Coal is a readily combustible black or brownish-black sedimentary rock normally occurring in rock strata in layers or veins called coal beds. The harder forms, such as anthracite coal, can be regarded as metamorphic rock because of later exposure to elevated temperature and pressure. Coal is composed primarily of carbon along with variable quantities of other elements, chiefly sulphur, hydrogen, oxygen and nitrogen.
Coal begins as layers of plant matter accumulate at the bottom of a body of water. For the process to continue the plant matter must be protected from biodegradation and oxidization, usually by mud or acidic water. The wide shallow seas of the Carboniferous period provided such conditions. This trapped atmospheric carbon in the ground in immense peat bogs that eventually were covered over and deeply buried by sediments under which they metamorphosed into coal. Over time, the chemical and physical properties of the plant remains (believed to mainly have been fern-like species antedating more modern plant and tree species) were changed by geological action to create a solid material.
Coal, a fossil fuel, is the largest source of energy for the generation of electricity worldwide, as well as one of the largest worldwide anthropogenic sources of carbon dioxide emissions. Gross carbon dioxide emissions from coal usage are slightly more than those from petroleum and about double the amount from natural gas. Coal is extracted from the ground by mining, either underground or in open pits.
Natural gas is a gas consisting primarily of methane. It is found associated with other fossil fuels, in coal beds, as methane clathrates, and is created by methanogenic organisms in marshes, bogs, and landfills. It is an important fuel source, a major feedstock for fertilizers, and a potent greenhouse gas.
Before natural gas can be used as a fuel, it must undergo extensive processing to remove almost all materials other than methane. The by-products of that processing include ethane, propane, butanes, pentanes, and higher molecular weight hydrocarbons, elemental sulfur, carbon dioxide, water vapor, and sometimes helium and nitrogen.
Natural gas is often informally referred to as simply gas, especially when compared to other energy sources such as oil or coal.
Petroleum or crude oil is a naturally occurring, toxic, flammable liquid consisting of a complex mixture of hydrocarbons of various molecular weights, and other organic compounds, that are found in geologic formations beneath the Earth's surface. Petroleum is recovered mostly through oil drilling. It is refined and separated, most easily by boiling point, into a large number of consumer products, from gasoline and kerosene to asphalt and chemical reagents used to make plastics and pharmaceuticals.
Liquefied Petroleum Gas (also called LPG, GPL, LP Gas, or autogas) is a flammable mixture of hydrocarbon gases used as a fuel in heating appliances and vehicles, and increasingly replacing chlorofluorocarbons as an aerosol propellant and a refrigerant to reduce damage to the ozone layer.
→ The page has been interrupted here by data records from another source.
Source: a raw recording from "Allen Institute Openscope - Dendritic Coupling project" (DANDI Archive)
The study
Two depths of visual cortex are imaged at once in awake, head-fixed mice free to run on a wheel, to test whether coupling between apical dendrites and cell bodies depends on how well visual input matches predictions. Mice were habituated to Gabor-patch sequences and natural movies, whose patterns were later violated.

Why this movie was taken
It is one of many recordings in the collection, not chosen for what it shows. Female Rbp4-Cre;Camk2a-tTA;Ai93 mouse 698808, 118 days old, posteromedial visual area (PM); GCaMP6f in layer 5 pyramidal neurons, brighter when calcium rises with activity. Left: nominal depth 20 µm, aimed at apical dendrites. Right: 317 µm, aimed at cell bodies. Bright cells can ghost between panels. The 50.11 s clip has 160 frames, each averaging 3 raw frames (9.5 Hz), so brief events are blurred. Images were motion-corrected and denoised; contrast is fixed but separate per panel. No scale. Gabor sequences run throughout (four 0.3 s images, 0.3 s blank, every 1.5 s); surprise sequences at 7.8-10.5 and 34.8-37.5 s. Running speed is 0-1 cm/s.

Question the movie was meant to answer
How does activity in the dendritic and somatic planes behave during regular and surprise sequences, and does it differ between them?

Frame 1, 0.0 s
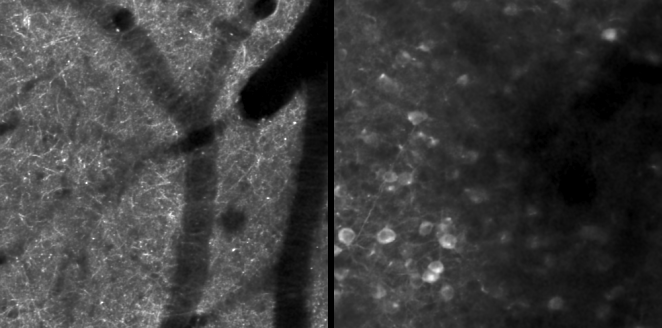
Layer 5 pyramidal neurons in visual area PM link two compartments. Each cell body sends an apical dendrite toward the pia, where its tuft branches in layer 1. From other work, basal dendrites are thought to receive much of the feedforward drive and tufts much of the top-down input. Back-propagating spikes can invade the tuft, and dendritic calcium spikes can promote burst firing, so coupling can run both ways. The experiment asks whether surprising images, in a mouse sitting nearly still, change this exchange. GCaMP6f reports calcium, an indirect and slow readout of spikes and dendritic events.

In the superficial plane, fine processes and bright puncta form a dense mesh, consistent with intermingled tuft branches from many neurons; unlabelled surface vessels cut through it. In the deeper plane, scattered somata appear, several as rings because GCaMP6f is largely excluded from the nucleus, and thin neurites run between them. The deep tissue on the large-vessel side is dim, probably because overlying blood absorbs and scatters light, so few visible cells there need not mean silent cells.

Regular sequences are under way, but one frame cannot separate calcium activity from high expression; this is only a starting reference. Nor can tufts here be assigned to particular somata.

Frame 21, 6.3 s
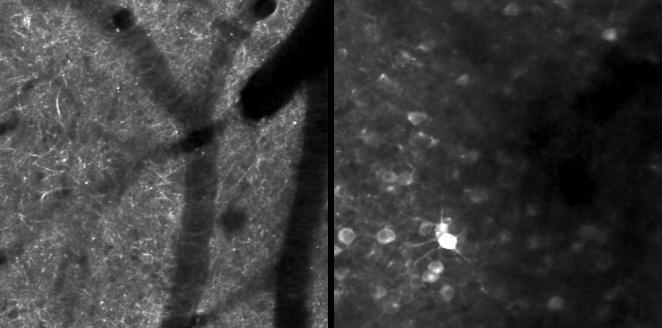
One layer 5 pyramidal neuron has just fired strongly, probably in a burst, while sequences are still regular; the first surprise is 1.5 s away. At rest through 5.7 s, its soma saturates the display by 6.0 s, and calcium reveals several dendrites radiating from it, as expected if spikes back-propagate into proximal branches. The cell body touching it had already fired on its own at 5.0 s; it brightens again at 6.3 s, perhaps partly by spillover light.

Firing is sparse but not wholly independent. At 3.8–4.1 s at least six scattered somata and compact profiles rise within about 0.3 s, two of them in the neighbouring cluster, before a field-edge soma follows at 5.0 s. The ringed cells hold steady, so their brightness is mainly resting signal. The long neurite seen at the start brightened clearly by 0.6 s and again, more weakly, at 1.9 s, then faded, so its earlier visibility was partly calcium.

In layer 1, a cluster of puncta lights at 2.5–3.2 s, corner branches brighten with a compact deep profile at 3.8–4.1 s, and now a long tuft branch and nearby segments appear. The long branch does not match the bright soma's position, arguing against ghosting, but its parent cell is unknown.

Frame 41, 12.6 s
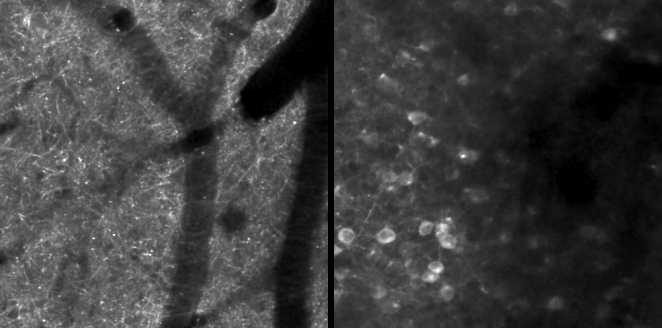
Layer 5 activity stays sparse through the first surprise sequences, with no population-wide response; the deep plane is in fact quieter than in the preceding seconds. The strongly active neuron had lost about two thirds of its signal by 7.2 s as calcium was cleared and GCaMP6f released it, but its tail runs on to about 9.5 s, so that residual glow during surprise is left over from earlier firing.

A compact deep-plane profile flashes at 8.2 s, only 0.4 s into the first surprise sequence. In a closely related design only the fourth image of a sequence was altered (PMC10860604); if that holds here, this flash preceded any violation. A cell on the dim vessel side peaks at 9.8 s, confirming that dim cells there are not necessarily silent, and the soma below the touching cells rises at 10.1 s. After regular sequences resume, another soma peaks at 11.7 s. The cell touching the earlier burster peaks at 12.3 s while that neuron stays low, so this rise is its own, and a long neurite is lighting by 12.6 s.

In layer 1, the long tuft branch faded by 7.2 s; a compact dendritic patch rises at 9.5 s, stays bright from 9.8 to 10.4 s and is fading by 11 s. This could be a local dendritic event or part of a wider one. A faint matching deep spot is probably ghosting, not coupling. These single events cannot establish a surprise effect.

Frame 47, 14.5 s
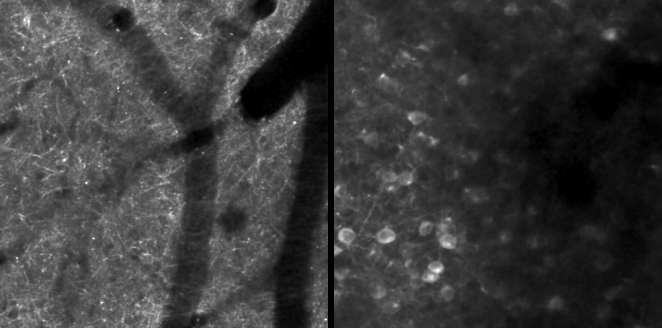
Layer 5 neurons now show their most widespread tuft event so far, during regular sequences about 3 s after the surprise ended. At 13.2 s, several separated layer 1 branches light together, then fade by 13.6 s and are nearly gone by 13.9 s. This synchrony suggests a tuft-wide calcium event in one neuron, or near-coincident events in several. Back-propagating spikes or a dendritic calcium spike could cause it.

In the deep plane, one cluster soma flashes at 12.9 s; one of a pair and a cell farther away rise by 13.2 s. The latter two overlap the tuft event, making them candidates for coupling, but no visible trunk links them to the branches.

The long deep neurite follows, peaking at 13.9 s with finer branches converging beside the steady ringed soma. It is probably a dendrite of a cell at the field edge. Because the tuft has faded by then, this looks like a separate event. By 14.5 s, calcium in most of these structures is near baseline.

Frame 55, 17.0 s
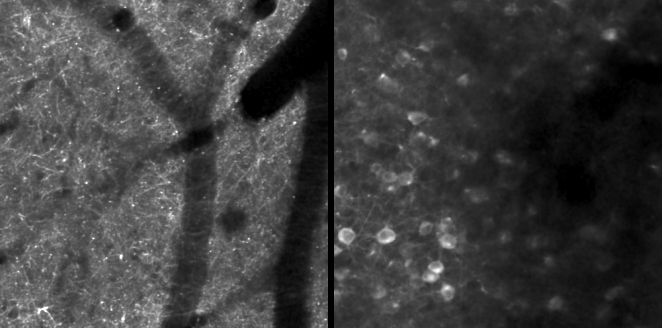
Layer 5 neurons keep taking short, separate turns during regular sequences, still without a population-wide response. The ringed soma at the field edge, steady until now, peaks at 15.8 s, falls by 16.1 s and is near rest by 16.7 s, probably after a brief burst. The long neurite beside it does not brighten with it, which supports its belonging to another cell. No clear tuft event accompanies this soma, but its tuft may lie outside the field, so this is not evidence of uncoupling.

A small cell on the dim side also flashes at 15.8 s. By 16.7 s a small ringed cell beside the steady pair and another at the field edge have risen, and at 17.0 s the soma below the touching cells joins in.

In layer 1, a compact branched dendrite lights abruptly between 16.7 and 17.0 s. It could be a local event or part of a wider tuft event. The late soma overlaps it in time but has no traceable connection, and their positions do not match as ghosts would.

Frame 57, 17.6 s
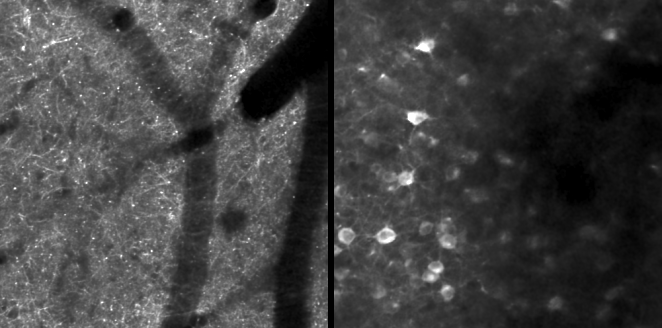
Several layer 5 neurons fire in close succession, the densest group of somatic events so far. The middle cell is bright by 17.3 s and stays high. A second, farther up the field, is rising at 17.3 s and saturates by 17.6 s, just as a third brightens in the row of touching ringed cells. One of the large, usually steady ringed cells and a compact profile farther up also peak at 17.6 s. Calcium outlines proximal dendrites of the strongest cells, consistent with bursts back-propagating into the branches. Shared visual input is likely to contribute: the row cell also rose at 11.7 and 13.2 s, and all three of its events peaked 0.8–0.9 s into a sequence.

Other cells follow different courses: the small ringed cell at the field edge is dimmer by 17.3 s, and the soma below the touching pair peaks at 17.3 s, then declines.

In layer 1, the compact dendrite is still bright at 17.3 s but nearly gone by 17.6 s, while the strongest somata remain high, so it is unlikely simply to mirror their bursts. A separate straight tuft segment lights by 17.3 s and stays up at 17.6 s, the same course as the middle soma. It lies well away from that soma, so it is not a ghost and is a candidate branch of that cell, though no trunk is visible.

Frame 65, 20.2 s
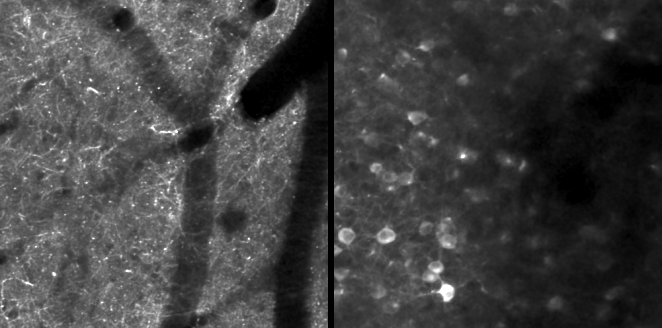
Layer 5 activity passes to new cells and ends in the clearest overlap yet between strong somatic firing and widespread tuft calcium, still during regular sequences. The bursting neurons dim by 18.0 s and approach rest by 18.6 s, as expected when firing stops; the farthest brightens again at 18.9–19.2 s, one cycle after its last event. A field-edge soma fires at 18.3 s, and two dim-side cells rise briefly at 18.0 s.

In layer 1, several separated branches light by 18.9 s and have mostly faded by 19.9 s. A dim-side soma is up at 18.9 s but brighter at 19.2 s as those branches fade: a possible partner, without a visible link. At 19.2 s corner branches light with the same compact deep profile that accompanied them at 3.8–4.1 s.

A small ringed cell rises at 19.9 s. By 20.2 s the soma below the touching pair saturates and its proximal dendrites show, probably from a burst. A small layer 1 spot and a thin branch near the field edge light with it, as that spot did at 4.1, 10.1, 17.3 and 19.5 s, so they probably belong to this cell's tuft. Wider branches light too, together with compact deep spots, possibly apical trunks of deeper neurons cut in cross-section, which may own those branches; 0.3 s between views cannot show which compartment led.

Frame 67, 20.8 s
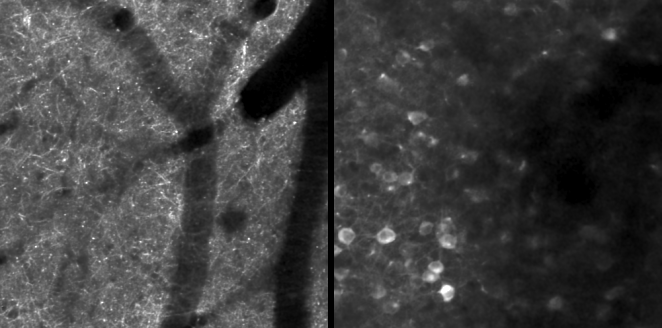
Layer 5 neurons are clearing calcium from the last event, and the compartments recover at different rates. The bursting soma still saturates at 20.5 s and stays bright at 20.8 s although it has begun to fall, while its proximal dendrites have largely faded. Thin processes usually clear calcium faster because of their high surface-to-volume ratio, so this difference need not mean their spiking stopped first.

In layer 1, the widespread branches remain bright at 20.5 s, several a little brighter than at 20.2 s, then drop together to about a quarter or less by 20.8 s. Such shared timing favours one tuft-wide event, or a few near-coincident ones, over independently active branches. The spot and thin branch that accompany the bursting soma are nearly dark by 20.8 s too, well before the soma recovers.

The deep spots differ: the brightest peaks at 20.2 s and is almost gone by 20.8 s, while an elongated profile peaks at 20.5 s, matching the wider branches, and fades more slowly, as a thicker process would. If it is a trunk, it could supply them, but no link is visible. The small ringed cell also dims, and no new strong somatic burst follows.

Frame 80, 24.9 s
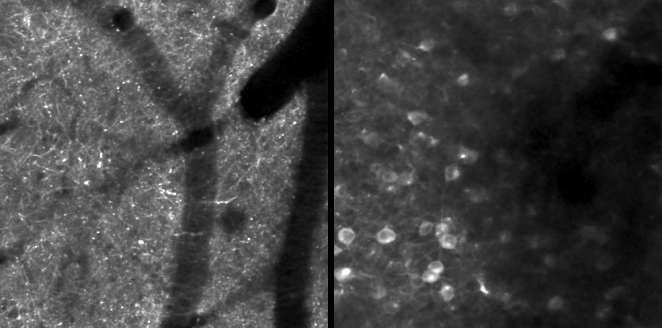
Layer 5 neurons return to brief turns during regular sequences, then show another broad tuft event overlapping with new deep-plane activity. The previous burster has lost most of its signal by 21.4 s, as a compact deep profile, a dim-side profile and a short tuft branch flash together at 21.4–21.7 s. The soma high in the field that was active at 17.6 and 19.2 s saturates at 22.1 s, dims by 22.7 s, brightens again at 23.6 s and is near rest by 24.9 s. All four of its events peak 0.8–0.9 s into a sequence, good evidence that one image drives it, although it misses some cycles. At 23.6 s the lower cell of the touching pair also saturates, and the neuron that burst at 6.3 s begins to fire again.

In layer 1, puncta beside the large vessel light at 22.7 s, and nearby ones at 24.3 s. A small dim-side deep profile brightens both times, making it a candidate partner.

By 24.9 s, separated tuft branches light together with an elongated deep profile, possibly an obliquely cut dendrite, and a field-edge soma that began rising at 24.6 s. Another soma rises modestly. A shared parent or common input could explain this overlap, but no link is traceable.

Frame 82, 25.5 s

Varieties of LPG bought and sold include mixes that are primarily propane, mixes that are primarily butane, and - most common - mixes including both propane C3H8 and butane C4H10, depending on the season — in winter more propane, in summer more butane. Propylene and butylenes are usually also present in small concentration. A powerful odorant, ethanethiol, is added so that leaks can be detected easily. The international standard is EN 589. In the United States, thiophene or amyl mercaptan are also approved odorants.
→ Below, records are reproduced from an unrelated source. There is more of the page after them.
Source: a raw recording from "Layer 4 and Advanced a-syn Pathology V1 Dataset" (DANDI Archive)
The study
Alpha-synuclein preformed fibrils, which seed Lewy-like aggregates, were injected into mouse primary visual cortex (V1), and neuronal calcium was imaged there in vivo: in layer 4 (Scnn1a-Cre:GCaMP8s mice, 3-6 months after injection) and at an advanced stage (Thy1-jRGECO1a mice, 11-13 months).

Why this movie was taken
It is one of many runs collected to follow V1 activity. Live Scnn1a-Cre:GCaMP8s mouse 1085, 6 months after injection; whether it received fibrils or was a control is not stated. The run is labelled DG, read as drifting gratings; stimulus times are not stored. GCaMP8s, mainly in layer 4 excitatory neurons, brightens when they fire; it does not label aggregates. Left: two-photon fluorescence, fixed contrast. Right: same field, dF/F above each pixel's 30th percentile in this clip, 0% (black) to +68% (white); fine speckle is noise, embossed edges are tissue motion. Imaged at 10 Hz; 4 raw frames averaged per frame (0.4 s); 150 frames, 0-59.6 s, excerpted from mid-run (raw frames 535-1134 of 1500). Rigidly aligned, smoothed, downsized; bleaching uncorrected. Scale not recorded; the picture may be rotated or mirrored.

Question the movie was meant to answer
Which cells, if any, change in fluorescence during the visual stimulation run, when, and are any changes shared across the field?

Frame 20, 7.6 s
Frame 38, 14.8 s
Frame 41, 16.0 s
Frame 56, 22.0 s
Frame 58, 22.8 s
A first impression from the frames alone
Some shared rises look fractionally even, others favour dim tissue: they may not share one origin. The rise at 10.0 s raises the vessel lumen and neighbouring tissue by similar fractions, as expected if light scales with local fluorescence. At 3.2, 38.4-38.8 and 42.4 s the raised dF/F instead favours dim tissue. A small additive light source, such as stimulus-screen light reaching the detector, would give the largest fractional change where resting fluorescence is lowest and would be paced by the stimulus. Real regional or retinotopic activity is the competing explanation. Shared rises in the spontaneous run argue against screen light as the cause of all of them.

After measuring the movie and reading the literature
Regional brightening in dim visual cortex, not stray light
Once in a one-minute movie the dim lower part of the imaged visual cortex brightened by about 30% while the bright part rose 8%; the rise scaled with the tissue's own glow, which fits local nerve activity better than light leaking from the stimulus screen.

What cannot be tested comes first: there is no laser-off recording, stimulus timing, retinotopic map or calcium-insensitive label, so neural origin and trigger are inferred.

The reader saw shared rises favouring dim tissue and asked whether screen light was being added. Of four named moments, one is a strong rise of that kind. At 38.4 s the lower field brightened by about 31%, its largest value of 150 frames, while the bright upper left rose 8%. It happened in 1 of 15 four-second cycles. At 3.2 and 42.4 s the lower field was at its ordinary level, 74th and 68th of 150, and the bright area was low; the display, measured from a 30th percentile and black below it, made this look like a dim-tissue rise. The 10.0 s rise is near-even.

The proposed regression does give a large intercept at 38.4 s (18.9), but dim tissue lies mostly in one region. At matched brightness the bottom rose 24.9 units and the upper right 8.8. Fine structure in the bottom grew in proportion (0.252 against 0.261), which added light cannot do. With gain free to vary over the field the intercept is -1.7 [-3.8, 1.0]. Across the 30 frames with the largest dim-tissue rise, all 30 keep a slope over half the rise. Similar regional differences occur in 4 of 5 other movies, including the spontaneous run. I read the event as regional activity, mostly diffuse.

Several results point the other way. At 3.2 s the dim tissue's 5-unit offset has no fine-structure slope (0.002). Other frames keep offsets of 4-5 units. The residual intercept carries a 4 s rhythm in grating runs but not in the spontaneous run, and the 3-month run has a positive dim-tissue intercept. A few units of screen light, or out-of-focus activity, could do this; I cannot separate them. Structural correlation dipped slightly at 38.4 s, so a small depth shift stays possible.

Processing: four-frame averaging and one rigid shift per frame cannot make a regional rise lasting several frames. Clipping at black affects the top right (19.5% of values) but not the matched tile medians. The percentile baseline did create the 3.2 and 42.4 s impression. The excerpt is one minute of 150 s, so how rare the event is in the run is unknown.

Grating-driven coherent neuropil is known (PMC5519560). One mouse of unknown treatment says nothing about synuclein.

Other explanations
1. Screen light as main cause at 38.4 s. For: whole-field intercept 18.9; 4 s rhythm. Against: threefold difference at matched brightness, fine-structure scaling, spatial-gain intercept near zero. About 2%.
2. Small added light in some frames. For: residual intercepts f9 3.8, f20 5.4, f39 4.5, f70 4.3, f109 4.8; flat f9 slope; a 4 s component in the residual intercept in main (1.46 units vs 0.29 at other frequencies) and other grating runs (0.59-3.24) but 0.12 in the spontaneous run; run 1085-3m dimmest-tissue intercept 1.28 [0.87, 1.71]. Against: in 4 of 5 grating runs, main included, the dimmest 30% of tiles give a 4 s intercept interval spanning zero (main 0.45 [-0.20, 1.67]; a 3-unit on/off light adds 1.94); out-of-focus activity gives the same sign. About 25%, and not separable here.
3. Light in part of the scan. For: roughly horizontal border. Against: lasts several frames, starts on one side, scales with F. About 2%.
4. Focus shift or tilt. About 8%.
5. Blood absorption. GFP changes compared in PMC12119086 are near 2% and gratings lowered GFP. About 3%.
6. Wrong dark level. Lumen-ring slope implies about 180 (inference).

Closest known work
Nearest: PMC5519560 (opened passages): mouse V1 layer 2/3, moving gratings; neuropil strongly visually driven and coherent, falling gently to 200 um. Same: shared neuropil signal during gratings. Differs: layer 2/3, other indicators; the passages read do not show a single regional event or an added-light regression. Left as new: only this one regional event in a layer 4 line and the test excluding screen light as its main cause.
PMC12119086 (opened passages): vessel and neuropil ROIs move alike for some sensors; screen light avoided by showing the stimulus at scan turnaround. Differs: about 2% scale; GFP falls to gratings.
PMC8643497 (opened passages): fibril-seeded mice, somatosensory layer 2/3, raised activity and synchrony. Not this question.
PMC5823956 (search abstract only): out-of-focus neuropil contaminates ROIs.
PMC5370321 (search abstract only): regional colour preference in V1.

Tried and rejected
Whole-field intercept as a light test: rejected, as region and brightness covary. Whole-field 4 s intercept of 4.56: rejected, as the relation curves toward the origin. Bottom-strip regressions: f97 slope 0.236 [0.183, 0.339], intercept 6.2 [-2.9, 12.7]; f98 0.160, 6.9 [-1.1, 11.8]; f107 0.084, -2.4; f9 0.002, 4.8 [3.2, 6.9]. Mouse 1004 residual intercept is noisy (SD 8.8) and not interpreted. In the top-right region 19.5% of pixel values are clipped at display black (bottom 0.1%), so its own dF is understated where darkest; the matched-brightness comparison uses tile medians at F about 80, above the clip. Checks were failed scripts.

LPG is a low-carbon-emitting hydrocarbon fuel available in rural areas, emitting 81% of the CO2 per kWh produced by oil, 70% of that of coal, and less than 50% of that emitted by coal-generated electricity distributed via the grid. Being a mix of propane and butane, LPG emits less carbon per joule than butane but more carbon per joule than propane. As a low-carbon, low-polluting fossil fuel, LPG is recognised by governments around the world for the contribution it can make towards improved indoor and outdoor air quality and reduced greenhouse gas emissions. LPG is widely available and can be used for hundreds of commercial and domestic applications. LPG is also used alongside renewable technologies, as well as with decentralized electricity generation (Combined heat and power systems — See Uses - Rural heating) to help reduce carbon emissions on a local level.
LPG is synthesised by refining petroleum or wet natural gas, and is usually derived from fossil fuel sources, being manufactured during the refining of crude oil, or extracted from oil or gas streams as they emerge from the ground. It was first produced in 1910 by Dr. Walter Snelling, and the first commercial products appeared in 1912. It currently provides about 3% of the energy consumed, and burns cleanly with no soot and very few sulfur emissions, posing no ground or water pollution hazards. LPG has a typical specific calorific value of 46.1 MJ/kg compared with 42.5 MJ/kg for fuel-oil and 43.5 MJ/kg for premium grade petrol (gasoline). However, its energy density per volume unit of 26 MJ/l is lower than either that of petrol or fuel-oil.